Collection entries =>
○ ○ ○ ○ ○

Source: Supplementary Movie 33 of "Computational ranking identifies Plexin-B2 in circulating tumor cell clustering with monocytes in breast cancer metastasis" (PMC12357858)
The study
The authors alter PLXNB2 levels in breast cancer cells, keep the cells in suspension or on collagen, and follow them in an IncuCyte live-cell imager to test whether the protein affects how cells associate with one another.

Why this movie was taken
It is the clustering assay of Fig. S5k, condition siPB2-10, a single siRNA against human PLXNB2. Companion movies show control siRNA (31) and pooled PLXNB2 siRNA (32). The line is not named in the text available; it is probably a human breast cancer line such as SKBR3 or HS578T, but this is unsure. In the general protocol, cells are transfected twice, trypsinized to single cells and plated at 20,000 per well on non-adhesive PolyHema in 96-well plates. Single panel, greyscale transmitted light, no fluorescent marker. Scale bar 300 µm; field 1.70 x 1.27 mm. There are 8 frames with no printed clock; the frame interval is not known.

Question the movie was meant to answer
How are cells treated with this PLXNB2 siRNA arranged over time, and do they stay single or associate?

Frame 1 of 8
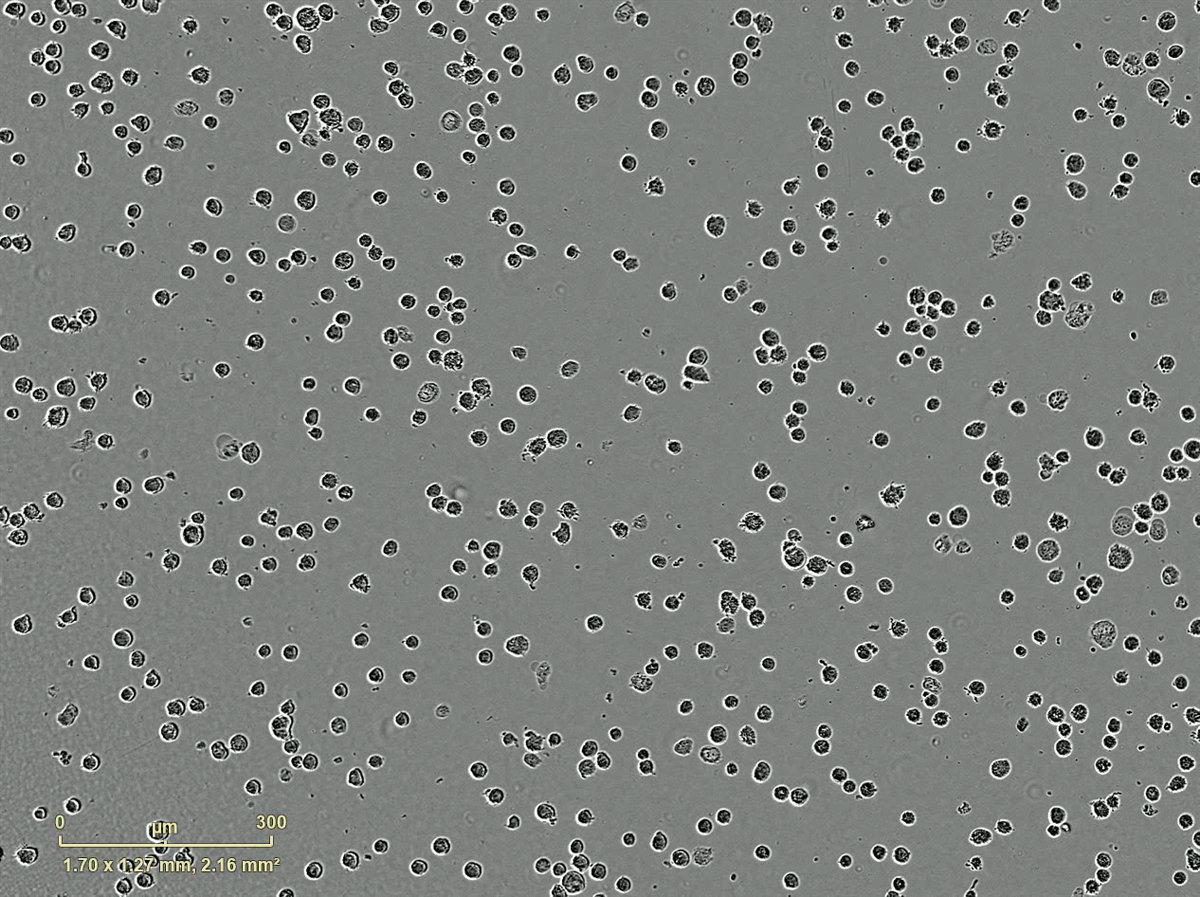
These are human breast cancer cells, probably an established line, cut off from a substrate: PolyHema denies their integrins a foothold, so the only lasting adhesion open to them is to each other. In other carcinoma cells, suspended neighbours meet by settling and drifting, join through cadherins and other adhesion receptors, then use cortical actomyosin to widen contacts and compact into clusters. Trypsin can strip surface adhesion proteins, so this may need some recovery time. Plexin-B2 is a semaphorin receptor that, in other work, signals to Rap/Ras and RhoA GTPases and so affects adhesion and contractility. The siRNA should have lowered it, though nothing here reports its level, and the experiment asks whether cells with less of it still associate.

At this point the population is largely dispersed. Most cells are single spheres roughly 20 µm across, rounded by cortical tension without spreading. Others sit in pairs or loose groups of about three to six, their outlines still separate and touching only at points, so these could be chance contacts or incomplete dissociation rather than true adhesion. Many cells have knobbly, bleb-like margins, perhaps from detachment stress or early death. A few pale, granular, low-contrast cells, along with scattered fragments, have probably lost membrane integrity.

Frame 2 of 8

○ ○ ○ ○ ○

Set the entries down exactly, but not the pictures.

Source: Supplementary Movie 33 of "Computational ranking identifies Plexin-B2 in circulating tumor cell clustering with monocytes in breast cancer metastasis" (PMC12357858)
The study
The authors alter PLXNB2 levels in breast cancer cells, keep the cells in suspension or on collagen, and follow them in an IncuCyte live-cell imager to test whether the protein affects how cells associate with one another.

Why this movie was taken
It is the clustering assay of Fig. S5k, condition siPB2-10, a single siRNA against human PLXNB2. Companion movies show control siRNA (31) and pooled PLXNB2 siRNA (32). The line is not named in the text available; it is probably a human breast cancer line such as SKBR3 or HS578T, but this is unsure. In the general protocol, cells are transfected twice, trypsinized to single cells and plated at 20,000 per well on non-adhesive PolyHema in 96-well plates. Single panel, greyscale transmitted light, no fluorescent marker. Scale bar 300 µm; field 1.70 x 1.27 mm. There are 8 frames with no printed clock; the frame interval is not known.

Question the movie was meant to answer
How are cells treated with this PLXNB2 siRNA arranged over time, and do they stay single or associate?

Frame 1 of 8
These are human breast cancer cells, probably an established line, cut off from a substrate: PolyHema denies their integrins a foothold, so the only lasting adhesion open to them is to each other. In other carcinoma cells, suspended neighbours meet by settling and drifting, join through cadherins and other adhesion receptors, then use cortical actomyosin to widen contacts and compact into clusters. Trypsin can strip surface adhesion proteins, so this may need some recovery time. Plexin-B2 is a semaphorin receptor that, in other work, signals to Rap/Ras and RhoA GTPases and so affects adhesion and contractility. The siRNA should have lowered it, though nothing here reports its level, and the experiment asks whether cells with less of it still associate.

At this point the population is largely dispersed. Most cells are single spheres roughly 20 µm across, rounded by cortical tension without spreading. Others sit in pairs or loose groups of about three to six, their outlines still separate and touching only at points, so these could be chance contacts or incomplete dissociation rather than true adhesion. Many cells have knobbly, bleb-like margins, perhaps from detachment stress or early death. A few pale, granular, low-contrast cells, along with scattered fragments, have probably lost membrane integrity.

Frame 2 of 8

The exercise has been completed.